Mangione: The Story Behind the Story by John H Richardson – Understanding a Criminal?
On December 5, 2024, a leading publication published the front-page story “Insurance CEO Gunned Down In Manhattan”. The article then noted that Brian Thompson was “shot in the back in Midtown Manhattan by a assailant who then calmly departed the scene”. The murder in broad daylight was indeed both cold and shocking. But many Americans had a different response: for those who had been denied health insurance or faced exorbitant healthcare costs, the news felt like a release. Online platforms erupted. One comment stated: “All jokes aside … no one here is the judge of who deserves to live or die. That’s the job of the AI algorithm the insurance company designed to increase earnings on your health.”
Less than a week after, Luigi Mangione, a handsome, 26-year-old University of Pennsylvania alumnus with a graduate degree in computing, was apprehended at a McDonald’s in Altoona, Pennsylvania.
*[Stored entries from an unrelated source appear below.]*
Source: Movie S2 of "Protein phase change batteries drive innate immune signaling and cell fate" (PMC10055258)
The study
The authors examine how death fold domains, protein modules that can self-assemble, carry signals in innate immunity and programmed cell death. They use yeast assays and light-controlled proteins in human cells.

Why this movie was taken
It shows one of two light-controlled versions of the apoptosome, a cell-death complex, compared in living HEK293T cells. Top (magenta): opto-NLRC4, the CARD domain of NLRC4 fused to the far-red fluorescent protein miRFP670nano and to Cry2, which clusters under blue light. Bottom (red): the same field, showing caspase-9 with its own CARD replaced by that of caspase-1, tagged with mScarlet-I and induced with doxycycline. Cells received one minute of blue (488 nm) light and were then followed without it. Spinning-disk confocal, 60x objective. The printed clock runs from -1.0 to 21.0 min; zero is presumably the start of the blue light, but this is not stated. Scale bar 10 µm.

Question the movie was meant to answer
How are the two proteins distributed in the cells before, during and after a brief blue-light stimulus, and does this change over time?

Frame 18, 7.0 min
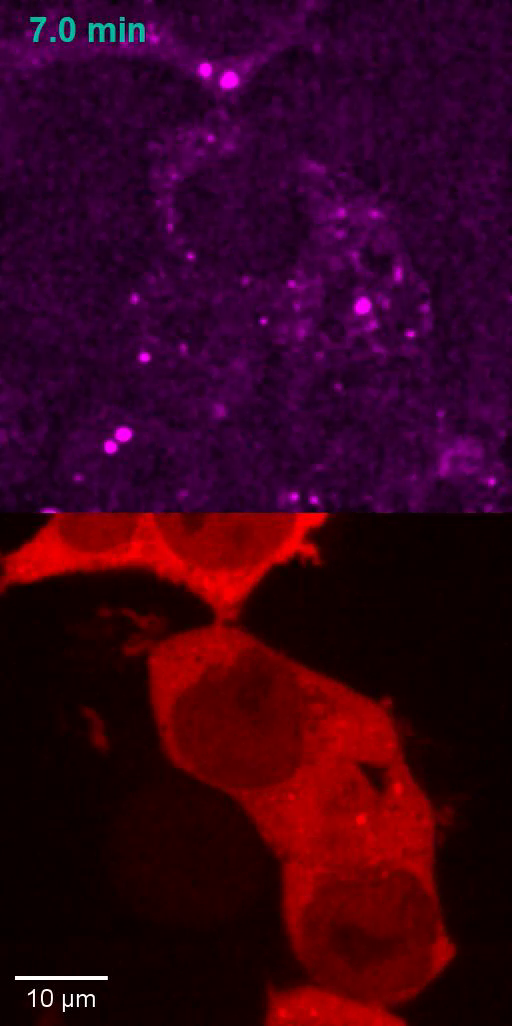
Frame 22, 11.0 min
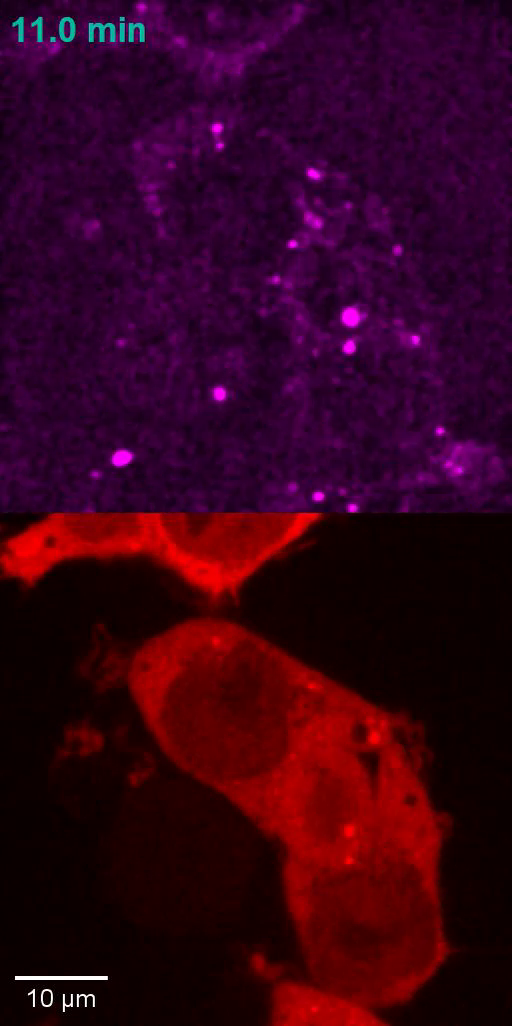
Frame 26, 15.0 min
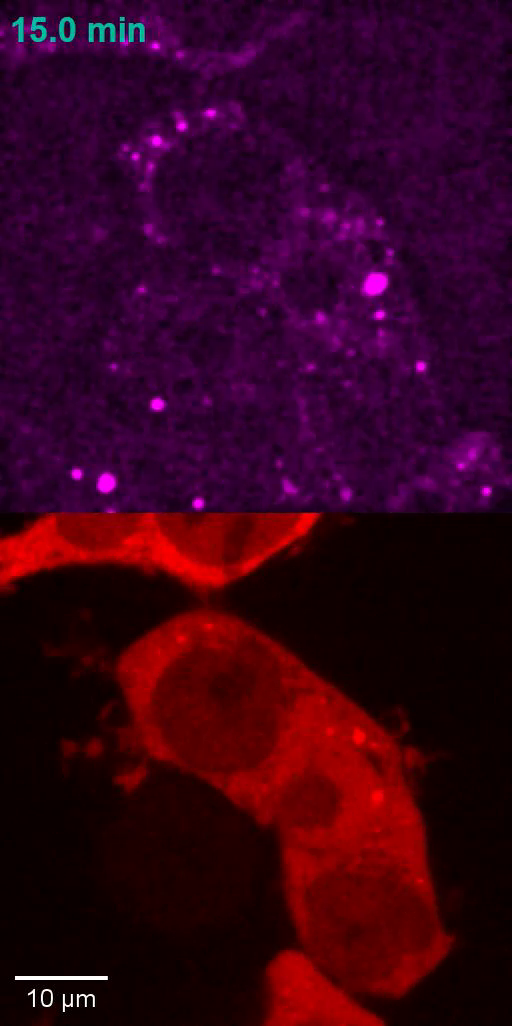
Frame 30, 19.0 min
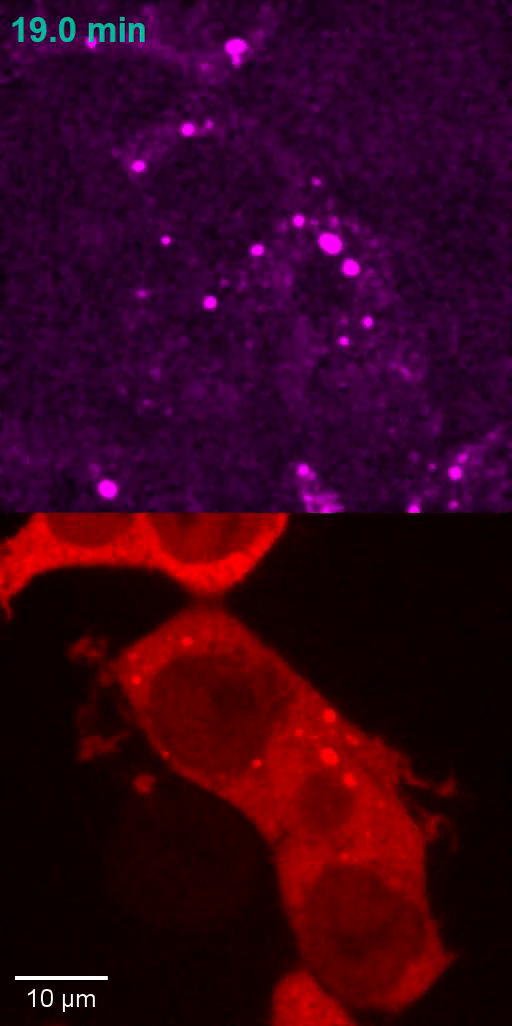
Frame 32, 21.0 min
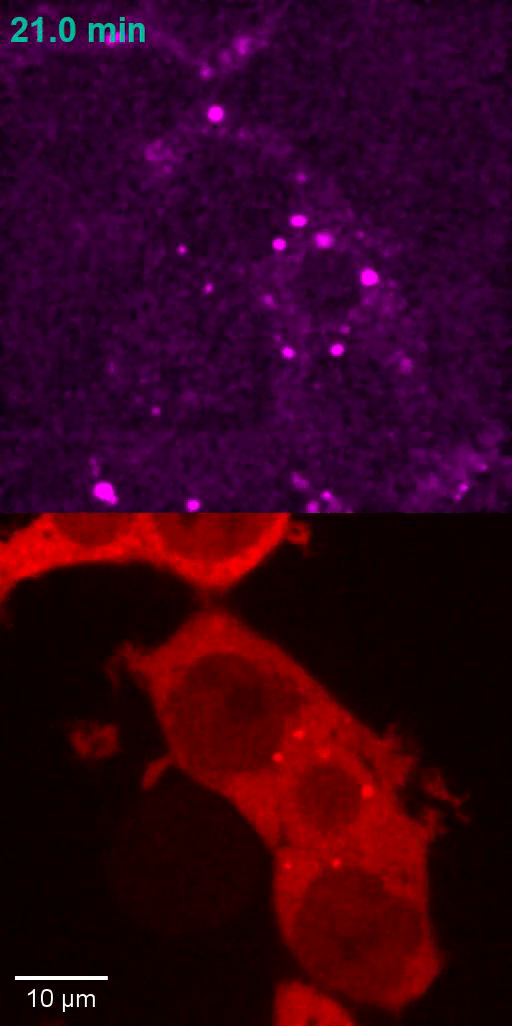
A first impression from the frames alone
A bright caspase-9 spot with little seed recurs for about eight minutes beside seed-rich clusters. Frames: a compact caspase-9 spot with little matching opto-NLRC4 is seen near the same place at 11.0, 12.0, 13.0 and 15.0 min. At 16.0 min a bright seed does coincide with caspase-9 there. At 17.0-19.0 min a seed-poor caspase-9 spot is again seen, next to a large paired cluster. Spots on neighbouring seeds show that the weak match is not a global channel shift. Inference: caspase-1 CARD may have polymerised beyond a very small seed, which would be the self-propagation largely absent elsewhere, or NLRC4 may be acquired after caspase-9. Knowledge: mScarlet is acid-tolerant, so a lysosome or autophagosome holding the chimera is a strong alternative. Continuity of one spot is not proven.

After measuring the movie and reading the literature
A bright caspase spot with little seed
In one human cell, a bright caspase-9 spot recurs in 7 one-minute frames with far less light-controlled seed protein than nearly all equally bright spots; whether it is one lasting object, a stored vesicle, an aggregate or a self-growing death complex was not tested.

What could not be tested comes first. No organelle marker, z-stack, bleaching test or CARD mutant accompanies this movie, and it has one pre-light frame. The cause of the spot is therefore open, and so is whether it is one object. 

What is seen is narrow but real. In one cell, near the dark gap, a bright caspase-9 spot is found in 8 of 9 frames between 11 and 19 min and is seed-poor in 7 of those 8. Measured the same way, 18 of 19 other equally bright caspase detections in frames 18-32 are seed-rich; the one exception lies beside the target. The channels are registered to about a pixel. The seed is weak rather than absent, since it is slightly positive in all seven frames. Frame 27 is ambiguous, and one minute before the series a seed-rich, caspase-poor spot sat at nearly the same place. Movement between exposures occurs in this movie. It is unlikely to explain frames 22, 23 and 28, but modest seeds lie about 2 um away in four other target frames. 

The reader suggested a caspase-1 CARD polymer grown from a tiny seed. The area shows no upward trend over eight minutes, though saturation weakens this test, and the spot is round. In Movie S1, native caspase-9, lacking that CARD, forms seed-poor spots before any light: 14 of 16 in frame 1. So such spots need neither light nor the caspase-1 CARD. With a vacuole beside the target in several frames and the known survival of mScarlet in lysosomes (PMC10085801), a lysosome or inert aggregate is my leading guess, at only 40%. 

Two measurements count against that guess. In S2 no caspase spot this bright exists in frames 1-17, so the body is not shown to pre-exist. And in S1 seed-poor spots are also common during light, 111 of 144, while only 12 of 24 are seed-poor at the end, so that control is weak. Polymer growth (18%), lost seed signal (17%) and exposure or plane effects (15%) all remain. 

The paper does not discuss such spots in the passages I read. Figure 3C averages each channel per cell; Figure 3D appears to include this spot unlabelled. Table S3 confirms the constructs. Only a single seed-poor spot in a light-seeded CARD chimera is left as new. A lysosome marker with z-stacks and longer pre-light imaging would decide.

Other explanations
1. Caspase-1 CARD polymer extended from a small seed, 0.18. For: slightly positive seed in 7 of 7 frames; no comparably bright spot before 7 min; chimera designed to self-assemble. Against: no growing trend in area, round not fibrous, 18 of 19 equally bright detections are seed-rich. 
2. A paired cluster that lost or had quenched its seed signal (acid compartment, photophysics), 0.17. For: seed-rich spot at nearly the same place in frame 21. Against: that spot was caspase-weak, identity unproven, neighbours keep their seed. 
3. Motion between exposures or different plane, repeated by chance, 0.15. For: likely lag at frame 20, ambiguous frame 27, modest seeds 18-22 px away in four target frames. Against: none within 30 px at frames 22-23; sharp paired spots elsewhere in the same frames. 
4. Dense cytoplasm, fold or a mixture of different objects, 0.10. For: seed/caspase 0.23-0.49 overlaps my estimate for diffuse cytosol (about 0.4). Against: compact, far above surroundings. 
Global misregistration: rejected. Bleed-through may add to the weak seed; it cannot make a caspase spot.

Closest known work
Nearest opened: PMC10085801: mScarlet and mCherry tags persist in lysosomes and can accumulate after cleavage, giving false puncta. Same: possible red-tag-only spots. Differs: C. elegans lysosomal proteins, no CARD or light. What is left as new: only that one such seed-poor spot is described in a light-seeded CARD chimera. 
PMC8184007 (opened): Bcl10 filaments and puncta contact autophagosomes; fixed T cells, different CARD protein. 
PMC12552632 (opened by passages): Apaf1 foci contain caspase-9; no seed-free caspase spots in passages read. 
PMC13012725 (opened): published source. 
PMC10318405 (opened): ASC oligomers recruit caspase-1 CARD; only its abstract and references were returned. 
Abstract only: PMC9342958 (BCL10 nucleation barrier), PMC3931630 (mCherry release in lysosomes). PMC6205419 (NLRC4 CARD nucleating caspase-1) unavailable.

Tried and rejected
Global channel shift: rejected. Exposure lag: unlikely at frames 22, 23, 28, open elsewhere; likely at frame 20. Growth: area shows no trend, but saturation limits the test. Pre-light search in S2: no bright seed-poor spot in the one frame, which counts against a pre-formed body. First comparison '17 of 17 seed-rich': withdrawn in favour of 18 of 19 with one rule for all. S1 recovery frames as support: dropped, since seed-poverty there is common during light too and only 12 of 24 at the end. A strict seed cut-off missed target frames. Top cell: saturated, not usable. S3: no caspase channel.

He faces court proceedings on federal and state charges of murder, with prosecutors seeking the death penalty. So who is Mangione? And what drove the alleged crime? These are the questions John H Richardson attempts to answer in an inquiry that explores broader themes, too.
Understanding the Person
A journalist for Esquire magazine, Richardson spent years researching the communities that exist in the hidden parts of the internet, producing articles about people “plagued by genuine concerns about an apocalyptic future”. To reveal “the making” of his subject, Richardson first reviews Mangione’s extensive reading. We learn that “[when] he was arrested, Luigi had a list of nearly three hundred titles on Goodreads”. Their content ranged from climate change to masculinity, along with a “focus on his own self-improvement, both physical and mental”. Additionally, Richardson sifts through his correspondence with online personalities and authors as well as his many posts on social media. These primary sources, meant to paint a portrait of Mangione, instead present him as an unclear character. Richardson attempts to explain this by suggesting that “Luigi’s mystery, in fact, is what gives him a little of that old deceiver’s charm”. Here, as elsewhere, Richardson attempts to cast his subject in archetypal terms.
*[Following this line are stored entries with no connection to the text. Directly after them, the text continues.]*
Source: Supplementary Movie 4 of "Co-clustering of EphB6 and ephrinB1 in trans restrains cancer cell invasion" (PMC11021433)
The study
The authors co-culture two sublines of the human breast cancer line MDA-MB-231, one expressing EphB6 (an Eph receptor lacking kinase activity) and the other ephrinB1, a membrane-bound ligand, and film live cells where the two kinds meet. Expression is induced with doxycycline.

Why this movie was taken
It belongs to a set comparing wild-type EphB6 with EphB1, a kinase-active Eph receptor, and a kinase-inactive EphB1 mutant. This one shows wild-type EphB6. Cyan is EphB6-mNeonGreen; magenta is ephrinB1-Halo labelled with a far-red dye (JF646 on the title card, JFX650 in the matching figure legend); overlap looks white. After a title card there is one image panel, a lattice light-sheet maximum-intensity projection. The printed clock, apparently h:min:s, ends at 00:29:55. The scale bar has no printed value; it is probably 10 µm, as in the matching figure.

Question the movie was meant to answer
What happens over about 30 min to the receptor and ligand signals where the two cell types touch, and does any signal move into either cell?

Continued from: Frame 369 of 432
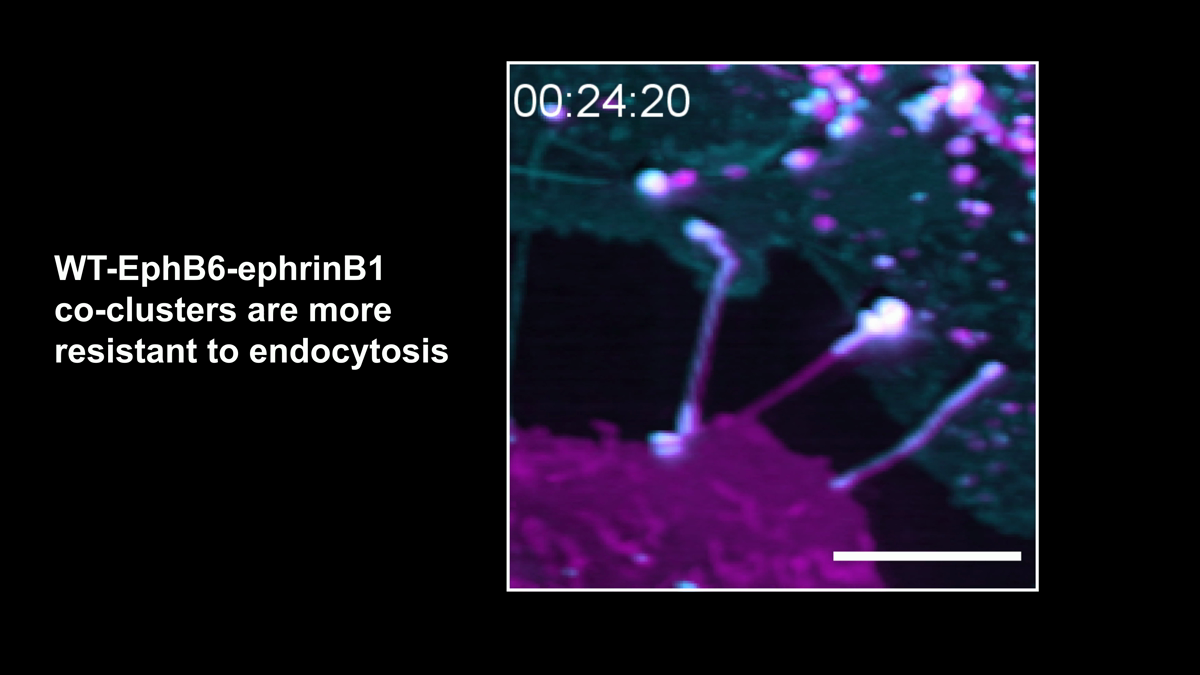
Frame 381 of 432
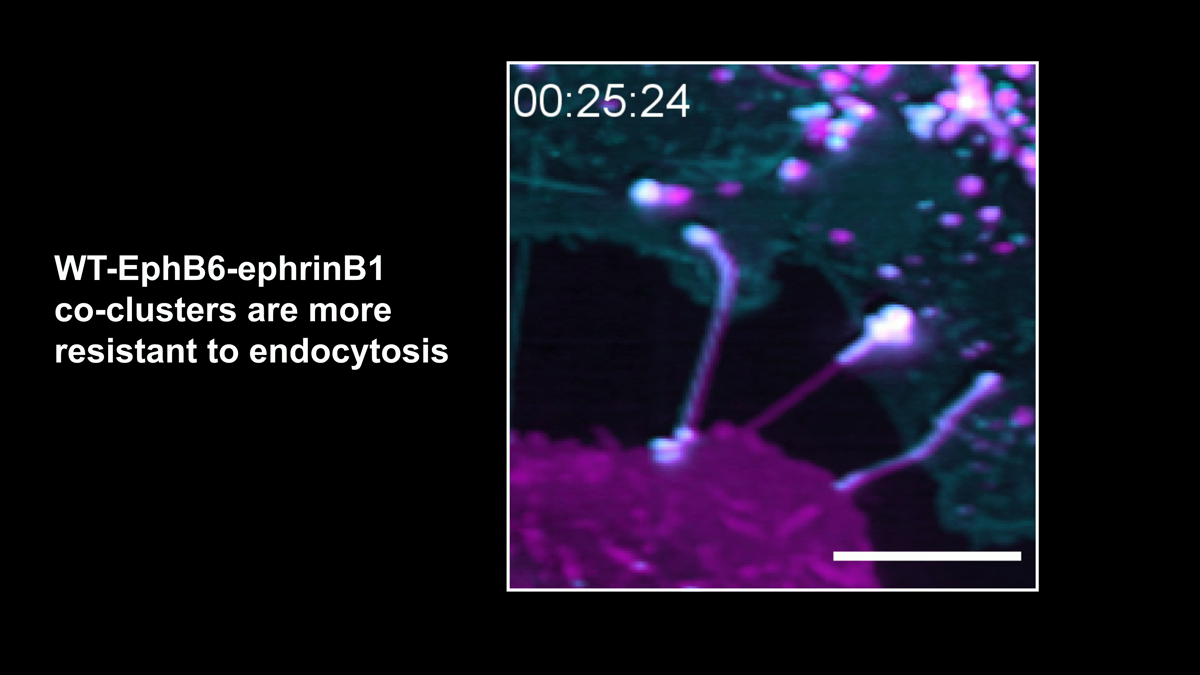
The EphB6 cell spreads around its contacts while the main co-cluster stays at the margin. The cluster shifts only about 0.5 µm and remains bright, its double-labelled neighbour moves with it, and neither goes inward, so retention now spans nearly the whole recording. The receptor-bearing neck neither lengthens nor retracts clearly.

Below the left branch, a small ruffled lamella advances about 1 µm, and the sharp kink there relaxes into a smooth bend, probably as membrane and actin shift beneath the shaft. A larger lobe spreads below the right filopodium, which bends more sharply with both ends attached. Spreading rather than collapse beside these contacts argues against strong local repulsion.

Deeper in the EphB6 cell, a ligand-rich punctum moves to about 2.5 µm from the bright double-labelled one by 24:52, then apparently returns without lasting fusion. Another shuttles roughly 1 µm toward the margin and back. Both suit bidirectional vesicle transport, not new uptake.

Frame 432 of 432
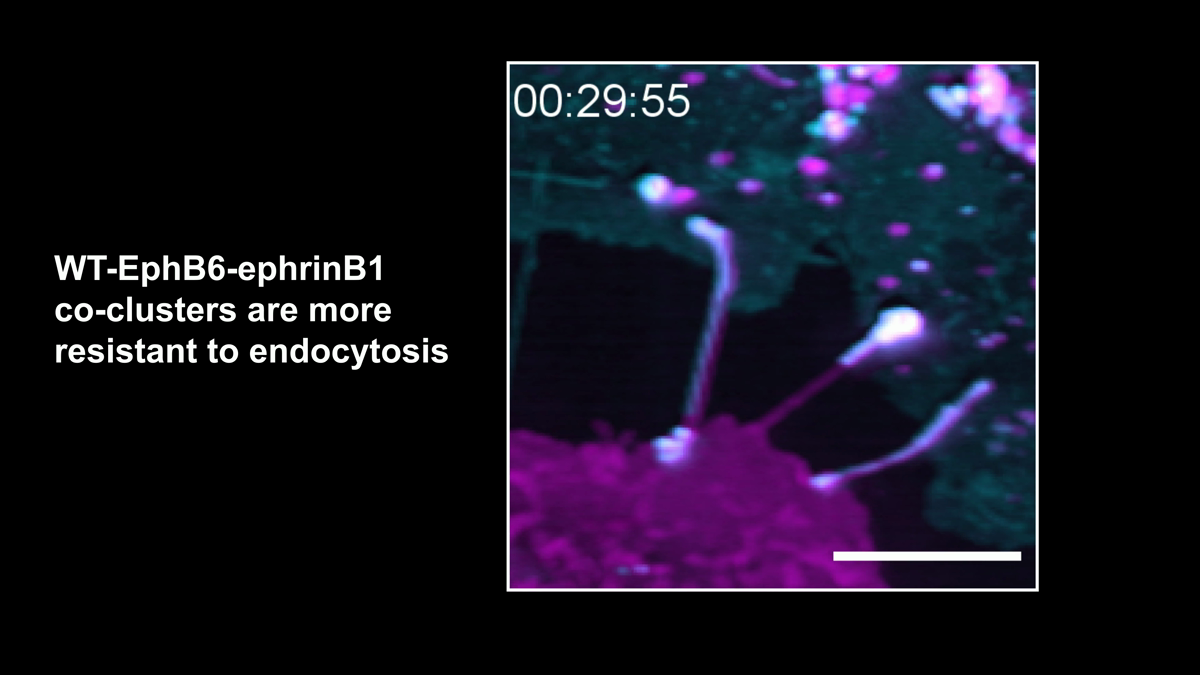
The EphB6 cell ends the recording with its main co-cluster still at the contact, so retention spans the full half hour. The cluster shifts only about 0.5 µm and rounds from a lobed shape into a smooth teardrop. Traffic around it is not one-way: a small double-labelled punctum docks and merges into it by about 26:44, while ligand-rich puncta appear beside it at 25:48, 27:15 and 29:39, the last moving about 2 µm away in 8 s. They may pass underneath or bud from it. Its core saturates the display, and that saturated EphB6 area has been shrinking as the cell's EphB6 also dims, so bleaching could hide or mimic a slow loss.

Beneath the left branch, the EphB6 cell's ruffle spreads into a flat lamella, and by 29:07 it links with the adjacent margin around a small gap. The right filopodium bows after 29:07 with both ends attached. Continued spreading and lasting bridges again argue against strong repulsion of this cell.

Deeper in, a double-labelled punctum joins a group of older puncta by 28:27, consistent with vesicle clustering.

Overall, large co-clusters resist removal here, while one small co-cluster was probably internalized. Whether EphB6 is more resistant than EphB1 needs the companion movies, and molecular turnover within the clusters remains unresolved.

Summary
EphB6 and ephrinB1 are membrane proteins on opposite cells, so they bind only where membranes touch. EphrinB1 filopodia already reached the EphB6 cell at the start, and both proteins were concentrated at their tips. By about 2 min EphB6 reached the ephrinB1 cell body along the middle bridge, probably on a protrusion following the filopodium. A small co-cluster left the margin after 5:35, moved inward in bursts and disappeared among deeper puncta just after 12:06, probably internalized. A thin double-labelled strand then let go of the bridge and retracted to the margin by 13:10. The largest co-cluster instead slid along the margin, jumped about 3 µm near 14:15, and stayed bright to 29:55. Two bundled filopodia separated by 17:41 while both tips held. EphB6 later spread down the right filopodium to the ephrinB1 cell. Several unbound filopodia withdrew, so the co-clusters probably act as load-bearing adhesions. The EphB6 cell ended by spreading beside its contacts, which argues against its strong local repulsion, although in another assay kinase-inactive EphB2 cells still showed repulsion with ephrinB1 cells [PMC5550979].

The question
Partly answered. Receptor and ligand co-cluster, and the largest cluster remains at the contact throughout (frames 157, 211, 294 and 432). Its core saturates the display, so a slow loss could be hidden. One small double-labelled cluster moves over the EphB6 cell (frames 157–243), probably by trans-endocytosis, although a projection cannot exclude surface sliding. Many ligand-bearing puncta were already there at the start, suggesting earlier transfer. In the ephrinB1 cell, one receptor-rich punctum came from outside the field and ran about 4.6 µm in 16 s, so reverse uptake elsewhere is possible; none was seen arriving from this contact. Retention fits the authors' claim. Their companion cards report endocytosis of both EphB1 and kinase-inactive EphB1, so kinase loss alone would not explain resistance, and of EphB6 co-clusters over longer times, so the difference is probably one of rate. One field cannot give that rate, and steady cluster replacement would look like retention.

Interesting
EphB6 extends along ephrinB1 filopodia, and by 22:04 the right one carries it almost to the ephrinB1 cell, with a double-labelled knob there at the end. Ligand may guide receptor-bearing protrusions, which could lie beside the filopodium or sheathe it; a companion movie's card describes double-membrane tubules. I am fairly confident of the spread, less of its mechanism. Separate membrane dyes, and an ephrinB1 mutant unable to bind, would test it.

The main co-cluster ends roughly 16 µm along the margin from its start (if the bar is 10 µm) with its filopodium attached. Kinase-poor Eph contacts may work as mobile adhesions. I am moderately confident, as filopodia overlapped near 8 min. Laser-cutting a bound shaft and measuring recoil would test for tension; photobleaching would test turnover.

Many puncta in the EphB6 cell are ligand-rich with little receptor. Receptor may be sorted away or degraded, ligand may enter without it, or acidity may dim mNeonGreen. I am confident of the pattern, not its cause. Acid-resistant tags, lysosome markers and blocked acidification would separate these.

Mangione is deeply anxious about the world around him, one where ‘change is rapid whether we like it or not’
Interpreting the Incident
As for “the meaning” of the title, Richardson uses as a clue three words – “postpone”, “deny” and “depose”, etched on the bullets left behind at the crime scene. These are the terms sometimes used by medical insurers to deny coverage. He looks at the evidence Mangione suffered from a chronic back condition, which might have provided motive for an attack, but discovers no confirmation; instead, what significance there is seems to rest in Mangione’s philosophical dread about the world around him, one where “everything is accelerating whether we like it or not, moving rapidly to the edge”; a world where the general belief seems to be that AI is going to eventually either take control, or destroy us, or both.
Missing Pieces
Notably missing from the book are interviews with the key individuals. Richardson asked, of course, but did not anticipate access to Mangione himself. And his relatives stated explicitly that they had decided against speaking to the press in prior to the trial. Another glaring gap is any detailed data about the victim, Thompson, though we learn that under his leadership, from 2021 to 2023, UHC profits increased by 33%.
Ambiguous Findings
By the conclusion, the audience has no clear understanding of Mangione’s character or what might have motivated his alleged crimes. Worse still, Richardson’s apparent empathy for him gives the reader the disturbing feeling of having been privy to a subtle approval of an assassination. In the book’s final lines, Richardson delivers his mythical interpretation: “We’ve entered a time of fables, the insane ruler, the beast in the labyrinth and the emperor without clothes.” In that tale “Robin Hoods come with a beautiful promise … They arrive in periods of unrest, when the population is in pain and everything is confusing anymore.”
One thing is certain: as Mangione’s defence team continues in its attempts have accusations that could lead to the ultimate sentence dismissed, any mention of fables, folk heroes, champions or villains will not be allowed in court in defence of this attractive individual with a “jawline … and lips … out of a Caravaggio painting” soon to be on trial for murder.